Margot wrote a letter that reads My dog died and we don’t know why. I love her. Ruby brought the magnet from her chore chart, the one that means she gave Alice snuggles. She holds that magnet until the end. I didn’t know she had grabbed it. She throws it up in the air like confetti and sobs I love you Alice.
The kids also add her favorite peanut butter treats, her collar. I read a letter I wrote. I toss in my running shoes. We couldn’t find her leash and Andy rightly points out how appropriate that is. We could never find her leash. He curls toward the grave and drops a bunch of dried lavender. Three earth worms emerge from the walls of the grave and fall in.
He asks to bury her by himself. Margot cries and grabs at my pants. Ruby panics, tells us she doesn’t want to leave Alice outside all alone because she never did like being all alone. I sit on the snow with my daughters and we settle into it. Ruby’s wet face pushes into my sternum. She says At least Alice has the wormies with her now.
Margot runs upstairs and into the house. I follow and find her on Alice’s bed. She rolls dog hair between her fingers and moves it around on her leggings. Ruby joins her. Together they sit there for hours.
At the end of yoga, we do this slow series of rolling across a pillow on the floor, first lengthening our side, our back, our other side. It sounds easy and relaxing, like a cooked buttery noodle draped over a fork. Marina asks us to take our time, to move when it feels good. I start on my right side. I am awkward and sticky. Al dente. My breath weak.
I wiggle and adjust. I breathe. I roll. I curl my spine up and then down. I broaden my shoulders. I breathe. I breathe a little deeper. I stiffen and squirm. I wish I was open and willing. I fill hollow, painful places with breath. I grow. I try.

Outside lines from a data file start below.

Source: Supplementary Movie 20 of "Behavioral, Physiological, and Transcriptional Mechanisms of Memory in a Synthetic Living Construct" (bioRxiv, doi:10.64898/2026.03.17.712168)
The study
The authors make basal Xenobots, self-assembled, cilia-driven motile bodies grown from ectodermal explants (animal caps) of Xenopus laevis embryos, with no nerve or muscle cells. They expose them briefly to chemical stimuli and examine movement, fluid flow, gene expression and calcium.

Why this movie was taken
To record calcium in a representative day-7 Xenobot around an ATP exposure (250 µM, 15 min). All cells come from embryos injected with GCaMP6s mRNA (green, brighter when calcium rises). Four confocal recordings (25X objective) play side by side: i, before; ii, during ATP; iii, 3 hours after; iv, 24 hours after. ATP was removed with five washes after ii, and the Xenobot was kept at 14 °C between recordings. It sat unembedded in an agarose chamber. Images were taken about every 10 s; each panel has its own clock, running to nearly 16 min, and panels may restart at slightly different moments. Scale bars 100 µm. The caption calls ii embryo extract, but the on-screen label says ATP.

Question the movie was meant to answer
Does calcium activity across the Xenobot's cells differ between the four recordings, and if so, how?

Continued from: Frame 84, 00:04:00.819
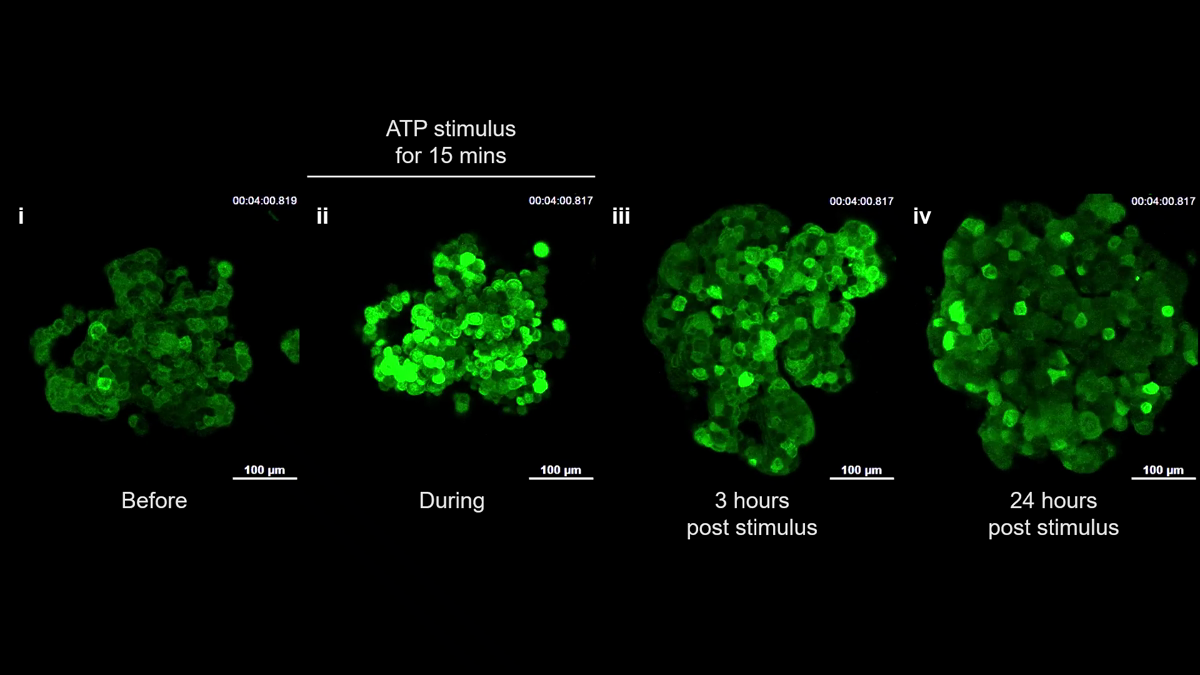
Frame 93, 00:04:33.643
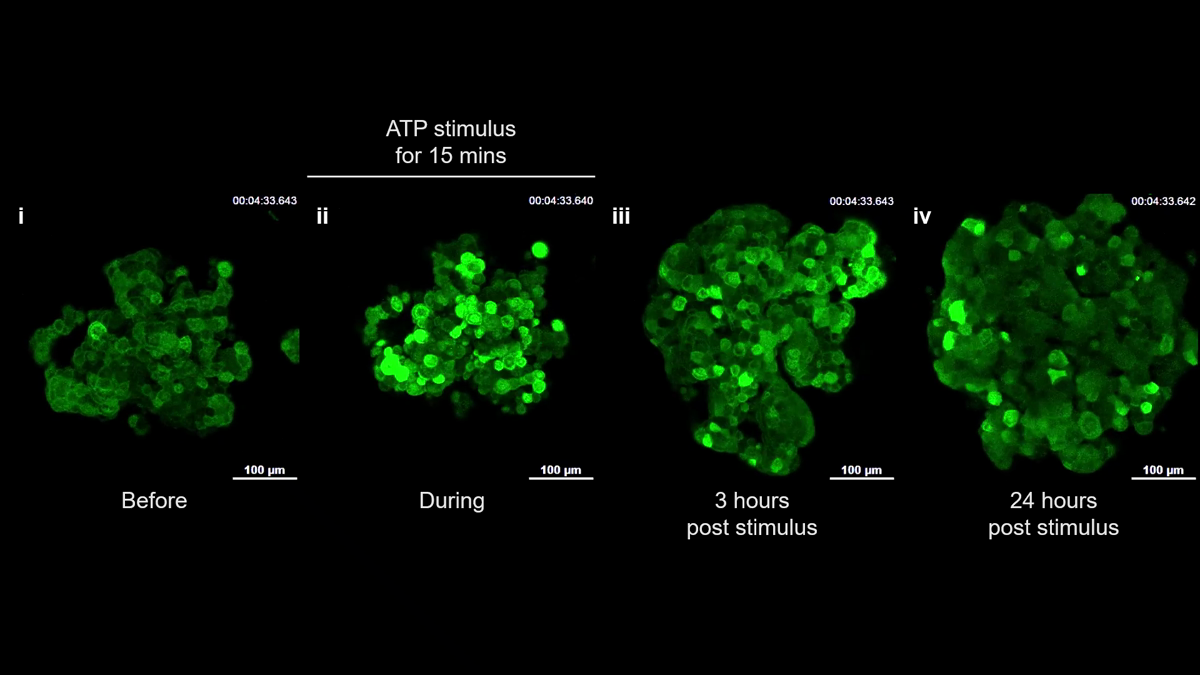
Under ATP, the broad calcium response keeps subsiding in the Xenobot, yet small groups of cells still switch on. The lower flank patch shrinks to a bright core of a few cells, and the curved row and one side of the upper lobe dim, consistent with pumps gradually outpacing calcium entry and release. Meanwhile, between 4:22 and 4:33, several adjoining cells brighten in the centre, below the upper lobe, near where cells lit up about two minutes earlier. If some are the same cells, their ER stores and receptors have recovered enough to respond again; otherwise these are late responders.

Timing differs widely: an opposite-flank cell brightens by 4:22 and fades by 4:33, and the far lower cell dims after over 30 s as a smaller neighbour brightens. The strand-tip cell stays saturated, above its already high and variable baseline, so repeated release or continued entry probably persists there.

Before ATP, the lower flaring cell has faded without recruiting neighbours. At 24 hours several bright cells fade while edge cells brighten; 3-hour changes remain local.

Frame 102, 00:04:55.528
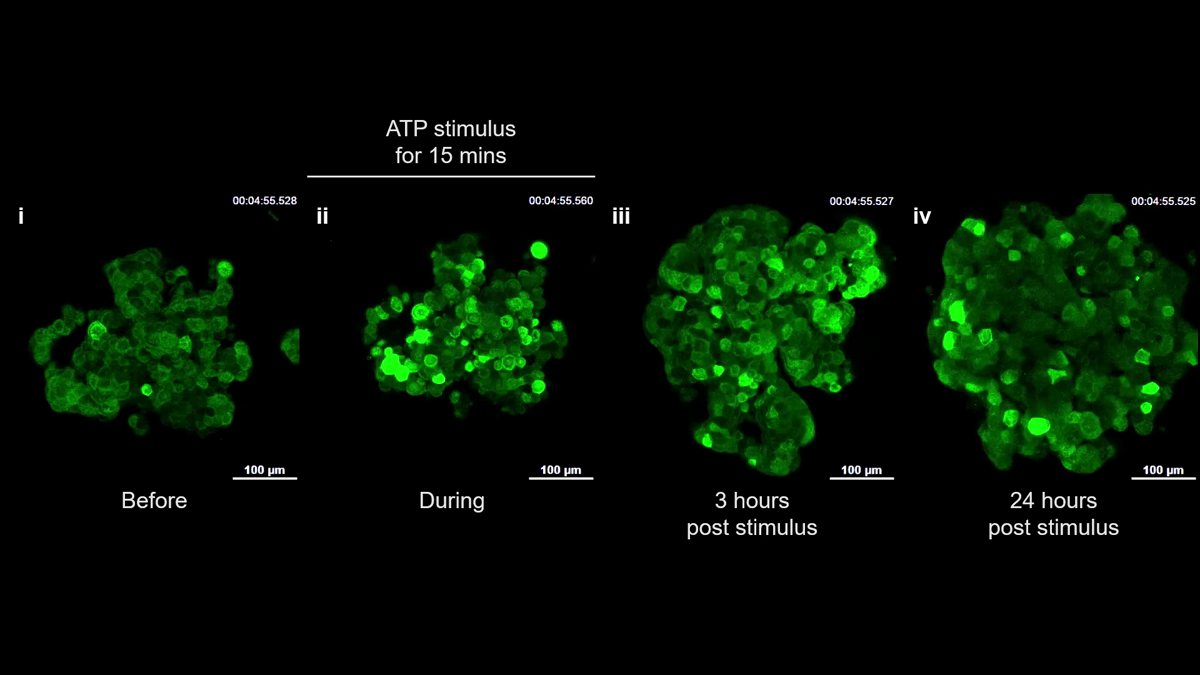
Under ATP, the cells of this Xenobot are separating into brief and sustained responders. The central group that switched on by 4:33 is already fading at 4:44 and mostly dim by 4:55, so its calcium rise lasted only tens of seconds. The upper-lobe group also fades, leaving one or two bright cells. A short release from the ER, quickly pumped back, would explain this. The lower flank core and strand-tip cell stay near saturation, probably through continued entry or repeated release, though saturation hides any oscillation.

Recruitment is now small: a few cells enlarge the bright spot on the inner flank, and one lower-central cell lights up by 4:44 and stays bright without an obvious spread.

Before ATP, a lower-flank cell brightens and fades, then the lower-central cell that flared near 3:38 fires again, so a single resting cell can repeat within about a minute. At 3 hours, several cells beside the active lobe brighten together, so activity there is not purely single-cell. At 24 hours, one large lower cell rises over two frames to saturation without clearly recruiting neighbours.

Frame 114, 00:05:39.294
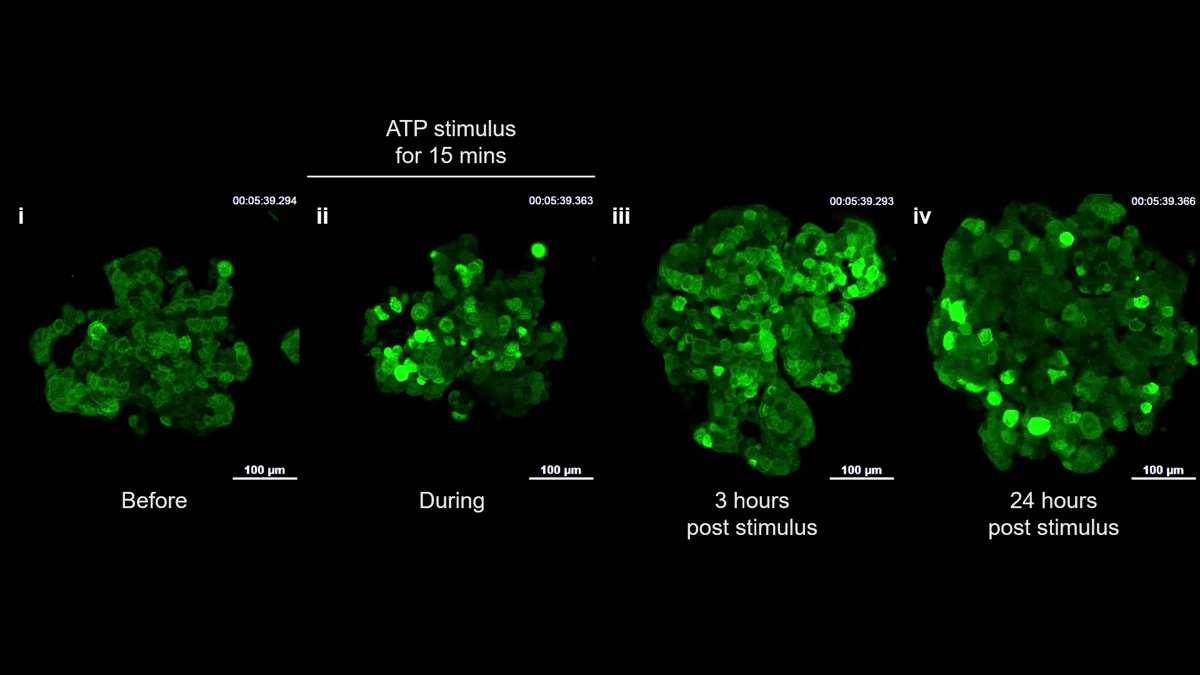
Under ATP, the shared calcium response has mostly resolved into cells recovering at their own rates. The lower flank core, too bright to separate at 4:55, opens up by 5:39, leaving one polygonal cell near saturation while its former partners dim. That core therefore held cells with different clearance or continuing entry, rather than one locked-on group. The strand-tip cell stays near saturation.

New rises are small: an upper-lobe edge cell flares by 5:28 and fades within 11 s, a neighbour of the lobe's bright pair switches on by 5:39, and cells in the curved row rise again. Stores and receptors there probably remain usable. The bright far lower cell drops from saturation within one frame, by 5:06, and a dark gap then lies in its place. That is faster than its neighbours' recovery, so it may have left the plane or been lost.

Before ATP, a lower-flank cell flares alone for tens of seconds, the same one that rose at 4:44. At 3 hours, more of the active lobe brightens and a central cell rises. At 24 hours, scattered cells flare while the large lower cell stays saturated, so that rise is sustained.

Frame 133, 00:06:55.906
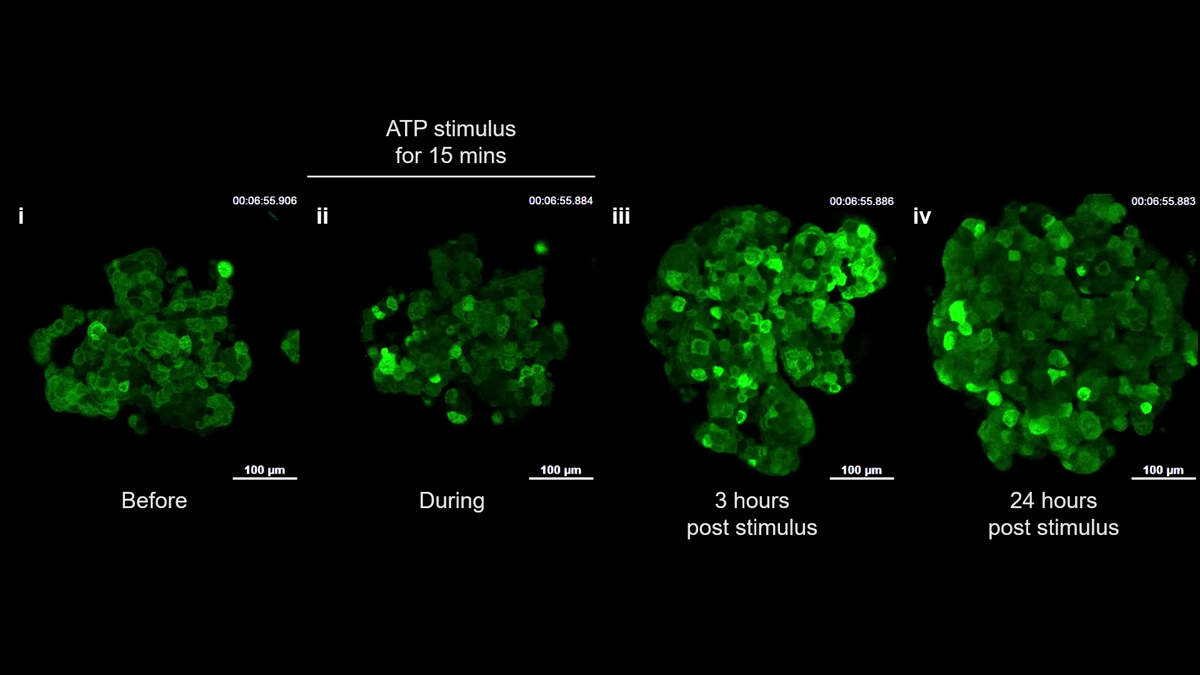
Under ATP, calcium falls across most of the Xenobot, while cells in the quietest region begin to respond. The upper-lobe pair fades by 6:01 and the bright inner-flank cell is mostly dim by 6:55, so pumps now appear to outpace entry and release even there. The lower flank is not simply recovering: as one polygonal cell dims, a larger neighbour saturates by 6:12, then falls by 6:55, its interior visible again. By 6:55 several adjoining cells in the far lower region, dim until now, brighten together. Delayed ATP access or a signal passed between neighbours could explain this, though a small focus change is possible.

The strand-tip cell comes off saturation near 6:44 and returns to a fluctuating signal like the one it had before ATP.

Before ATP, one flank cell flares at 6:12 and fades by 6:34. As it fades, the lower-flank cell seen at 4:44 and 5:17 fires a third time, so a few resting cells fire again and again. At 3 hours, a few lower-central cells brighten. At 24 hours, the saturated lower cell dips at 6:12, saturates again at 6:23 and subsides by 6:44, so its calcium stayed high for about two minutes, with a second release before recovery.

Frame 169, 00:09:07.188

Ruby turns five. She asks for her cake to look like Alice. Margot gets up early, gets dressed in her snow gear and goes outside. Later, I find her footprints lead to Alice’s grave. And there is a snow angel on top.
Love what you love.
Well, that was the saddest thing I think I’ve ever read. I think Andy was right, it’s good to put it out there, for you. Alice will always be running with you, out there, when you are ready to join her. She is patiently waiting. Feel it.